> DESCRIPTION OF THE TASK
Reproduce each line below without any alteration.
** Opening RECORDS TO USE block **
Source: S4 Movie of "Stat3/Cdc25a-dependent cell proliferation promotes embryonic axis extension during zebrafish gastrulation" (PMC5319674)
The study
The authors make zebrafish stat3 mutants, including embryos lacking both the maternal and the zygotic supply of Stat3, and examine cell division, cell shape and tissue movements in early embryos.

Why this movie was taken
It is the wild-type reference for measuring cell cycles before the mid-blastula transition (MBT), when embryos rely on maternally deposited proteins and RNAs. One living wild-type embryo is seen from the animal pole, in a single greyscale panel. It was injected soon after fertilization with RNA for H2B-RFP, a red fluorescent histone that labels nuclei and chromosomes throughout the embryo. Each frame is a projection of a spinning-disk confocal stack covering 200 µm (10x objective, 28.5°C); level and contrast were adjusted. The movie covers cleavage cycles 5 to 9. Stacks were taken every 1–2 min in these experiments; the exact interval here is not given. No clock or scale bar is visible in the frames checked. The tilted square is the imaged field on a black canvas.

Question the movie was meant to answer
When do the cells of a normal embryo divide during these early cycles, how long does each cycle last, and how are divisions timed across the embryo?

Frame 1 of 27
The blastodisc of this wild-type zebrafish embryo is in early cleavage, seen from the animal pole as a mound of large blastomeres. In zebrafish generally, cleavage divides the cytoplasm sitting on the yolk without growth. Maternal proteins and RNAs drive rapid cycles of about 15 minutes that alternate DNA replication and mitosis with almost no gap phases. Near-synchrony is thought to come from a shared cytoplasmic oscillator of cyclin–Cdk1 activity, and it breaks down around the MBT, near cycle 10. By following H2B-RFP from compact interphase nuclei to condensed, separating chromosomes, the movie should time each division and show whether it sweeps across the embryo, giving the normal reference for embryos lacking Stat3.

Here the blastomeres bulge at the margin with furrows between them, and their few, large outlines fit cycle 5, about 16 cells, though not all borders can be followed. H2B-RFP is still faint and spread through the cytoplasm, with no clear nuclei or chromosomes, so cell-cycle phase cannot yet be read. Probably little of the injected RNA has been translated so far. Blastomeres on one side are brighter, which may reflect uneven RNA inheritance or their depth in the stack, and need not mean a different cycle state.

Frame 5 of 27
** Closing RECORDS TO USE block **
> WRITTEN ANSWER
Source: S4 Movie of "Stat3/Cdc25a-dependent cell proliferation promotes embryonic axis extension during zebrafish gastrulation" (PMC5319674)
The study
The authors make zebrafish stat3 mutants, including embryos lacking both the maternal and the zygotic supply of Stat3, and examine cell division, cell shape and tissue movements in early embryos.

Why this movie was taken
It is the wild-type reference for measuring cell cycles before the mid-blastula transition (MBT), when embryos rely on maternally deposited proteins and RNAs. One living wild-type embryo is seen from the animal pole, in a single greyscale panel. It was injected soon after fertilization with RNA for H2B-RFP, a red fluorescent histone that labels nuclei and chromosomes throughout the embryo. Each frame is a projection of a spinning-disk confocal stack covering 200 µm (10x objective, 28.5°C); level and contrast were adjusted. The movie covers cleavage cycles 5 to 9. Stacks were taken every 1–2 min in these experiments; the exact interval here is not given. No clock or scale bar is visible in the frames checked. The tilted square is the imaged field on a black canvas.

Question the movie was meant to answer
When do the cells of a normal embryo divide during these early cycles, how long does each cycle last, and how are divisions timed across the embryo?

Frame 1 of 27
The blastodisc of this wild-type zebrafish embryo is in early cleavage, seen from the animal pole as a mound of large blastomeres. In zebrafish generally, cleavage divides the cytoplasm sitting on the yolk without growth. Maternal proteins and RNAs drive rapid cycles of about 15 minutes that alternate DNA replication and mitosis with almost no gap phases. Near-synchrony is thought to come from a shared cytoplasmic oscillator of cyclin–Cdk1 activity, and it breaks down around the MBT, near cycle 10. By following H2B-RFP from compact interphase nuclei to condensed, separating chromosomes, the movie should time each division and show whether it sweeps across the embryo, giving the normal reference for embryos lacking Stat3.

Here the blastomeres bulge at the margin with furrows between them, and their few, large outlines fit cycle 5, about 16 cells, though not all borders can be followed. H2B-RFP is still faint and spread through the cytoplasm, with no clear nuclei or chromosomes, so cell-cycle phase cannot yet be read. Probably little of the injected RNA has been translated so far. Blastomeres on one side are brighter, which may reflect uneven RNA inheritance or their depth in the stack, and need not mean a different cycle state.

Frame 5 of 27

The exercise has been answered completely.